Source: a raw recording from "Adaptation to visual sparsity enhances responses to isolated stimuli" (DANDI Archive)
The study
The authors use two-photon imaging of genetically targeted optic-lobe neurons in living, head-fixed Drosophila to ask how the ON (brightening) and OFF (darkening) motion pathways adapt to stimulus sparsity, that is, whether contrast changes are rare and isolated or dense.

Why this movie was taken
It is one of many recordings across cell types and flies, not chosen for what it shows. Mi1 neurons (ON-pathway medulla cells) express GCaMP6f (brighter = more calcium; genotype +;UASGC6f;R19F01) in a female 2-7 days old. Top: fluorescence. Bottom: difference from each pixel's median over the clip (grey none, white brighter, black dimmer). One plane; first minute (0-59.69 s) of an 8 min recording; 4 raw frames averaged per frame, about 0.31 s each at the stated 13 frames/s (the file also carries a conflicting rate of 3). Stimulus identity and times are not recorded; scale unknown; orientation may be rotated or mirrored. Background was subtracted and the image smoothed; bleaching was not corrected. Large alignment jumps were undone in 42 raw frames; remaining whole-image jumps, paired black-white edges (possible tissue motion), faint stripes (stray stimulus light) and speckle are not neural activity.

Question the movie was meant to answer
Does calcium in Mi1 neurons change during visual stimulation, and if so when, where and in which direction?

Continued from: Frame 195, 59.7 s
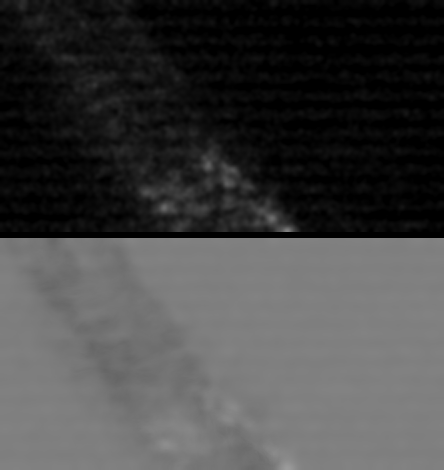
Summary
Mi1 cells carry the ON signal through the medulla, roughly one per column. From other work, brightening hyperpolarizes L1 and lifts inhibition from Mi1, which involves glutamate on GluClα and GABA on Rdl (PMC6845231); Mi1 then depolarizes, takes in calcium and excites T4. Here calcium surged across the band eleven times, usually to two to four times its median. The first two, at 0.3 and 4.3 s, were nearly simultaneous; the second followed the first stray display light at about 4.0 s. The other nine swept along the band in 0.2 to 0.6 s and alternated in direction: upper to lower end near 7.6, 20.0, 32.0, 44.5 and 56.5 s, lower to upper near 12.9, 25.3, 37.3 and 49.8 s. Each direction recurred every 12 s or so. Columns fell in about the order they rose, mostly within a second. A raised level from about 8 to 20 s underlay the early sweeps, and small local rises filled the gaps later. Upper and central columns ended as low as they were at 5.5 to 7 s, so bleaching explains little.

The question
Yes, calcium changes, mainly as brief rises that recur and travel along the band. The clearest evidence is 19.7-20.3, 24.9-25.5, 36.9-37.5 and 44.0-44.9 s. A second Mi1 fly, recorded over the same first minute, surges at nearly the same times (correlation 0.73 at zero lag; at most 0.44 for shifts beyond about 1.5 s), and its later sweeps mostly alternate too. A shared stimulus programme therefore almost certainly drives them, and an edge or bar moving back and forth is the simplest candidate. Stimulus identity, polarity and the effect of sparsity remain unrecorded, and the times assume 13 frames/s. Falls below the median do not prove inhibition below rest, because the median includes the raised period. Tissue shifts and blur make sizes uncertain, but shifts were as common away from surges (25% of steps) as near them (26%). The stray-light stripes, present after 4.0 s, did not track calcium.

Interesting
1. Alternating sweeps with gaps of about 5.3 and 6.8 s at mid-band suggest an object crossing retinotopic columns and returning. The lower end sees a shorter gap before the return from its side, as such a path predicts. Confidence is high that order alternates and moderate for the edge or bar. Replaying the logged stimulus and mapping each column's receptive field would test it.

2. Surges rode on a raised level from 8 to 20 s, in both flies, which then disappeared within a second. This could be a brighter background or an adaptation block of the protocol. Confidence is low to moderate. Stimulus logs, or the same sweeps on different backgrounds, would separate these.

3. The lowest-end varicosity flared while the rest of the band was quiet, so single columns can be driven alone, perhaps by small features in the scene. Confidence is low to moderate, because tissue shifts hid it at times. A calcium-insensitive red marker and local spots of light would test it.

───

AIM OF THE TASK. Reprint the listing above verbatim but drop the images.

WRITTEN RESPONSE.
Source: a raw recording from "Adaptation to visual sparsity enhances responses to isolated stimuli" (DANDI Archive)
The study
The authors use two-photon imaging of genetically targeted optic-lobe neurons in living, head-fixed Drosophila to ask how the ON (brightening) and OFF (darkening) motion pathways adapt to stimulus sparsity, that is, whether contrast changes are rare and isolated or dense.

Why this movie was taken
It is one of many recordings across cell types and flies, not chosen for what it shows. Mi1 neurons (ON-pathway medulla cells) express GCaMP6f (brighter = more calcium; genotype +;UASGC6f;R19F01) in a female 2-7 days old. Top: fluorescence. Bottom: difference from each pixel's median over the clip (grey none, white brighter, black dimmer). One plane; first minute (0-59.69 s) of an 8 min recording; 4 raw frames averaged per frame, about 0.31 s each at the stated 13 frames/s (the file also carries a conflicting rate of 3). Stimulus identity and times are not recorded; scale unknown; orientation may be rotated or mirrored. Background was subtracted and the image smoothed; bleaching was not corrected. Large alignment jumps were undone in 42 raw frames; remaining whole-image jumps, paired black-white edges (possible tissue motion), faint stripes (stray stimulus light) and speckle are not neural activity.

Question the movie was meant to answer
Does calcium in Mi1 neurons change during visual stimulation, and if so when, where and in which direction?

Continued from: Frame 195, 59.7 s
Summary
Mi1 cells carry the ON signal through the medulla, roughly one per column. From other work, brightening hyperpolarizes L1 and lifts inhibition from Mi1, which involves glutamate on GluClα and GABA on Rdl (PMC6845231); Mi1 then depolarizes, takes in calcium and excites T4. Here calcium surged across the band eleven times, usually to two to four times its median. The first two, at 0.3 and 4.3 s, were nearly simultaneous; the second followed the first stray display light at about 4.0 s. The other nine swept along the band in 0.2 to 0.6 s and alternated in direction: upper to lower end near 7.6, 20.0, 32.0, 44.5 and 56.5 s, lower to upper near 12.9, 25.3, 37.3 and 49.8 s. Each direction recurred every 12 s or so. Columns fell in about the order they rose, mostly within a second. A raised level from about 8 to 20 s underlay the early sweeps, and small local rises filled the gaps later. Upper and central columns ended as low as they were at 5.5 to 7 s, so bleaching explains little.

The question
Yes, calcium changes, mainly as brief rises that recur and travel along the band. The clearest evidence is 19.7-20.3, 24.9-25.5, 36.9-37.5 and 44.0-44.9 s. A second Mi1 fly, recorded over the same first minute, surges at nearly the same times (correlation 0.73 at zero lag; at most 0.44 for shifts beyond about 1.5 s), and its later sweeps mostly alternate too. A shared stimulus programme therefore almost certainly drives them, and an edge or bar moving back and forth is the simplest candidate. Stimulus identity, polarity and the effect of sparsity remain unrecorded, and the times assume 13 frames/s. Falls below the median do not prove inhibition below rest, because the median includes the raised period. Tissue shifts and blur make sizes uncertain, but shifts were as common away from surges (25% of steps) as near them (26%). The stray-light stripes, present after 4.0 s, did not track calcium.

Interesting
1. Alternating sweeps with gaps of about 5.3 and 6.8 s at mid-band suggest an object crossing retinotopic columns and returning. The lower end sees a shorter gap before the return from its side, as such a path predicts. Confidence is high that order alternates and moderate for the edge or bar. Replaying the logged stimulus and mapping each column's receptive field would test it.

2. Surges rode on a raised level from 8 to 20 s, in both flies, which then disappeared within a second. This could be a brighter background or an adaptation block of the protocol. Confidence is low to moderate. Stimulus logs, or the same sweeps on different backgrounds, would separate these.

3. The lowest-end varicosity flared while the rest of the band was quiet, so single columns can be driven alone, perhaps by small features in the scene. Confidence is low to moderate, because tissue shifts hid it at times. A calcium-insensitive red marker and local spots of light would test it.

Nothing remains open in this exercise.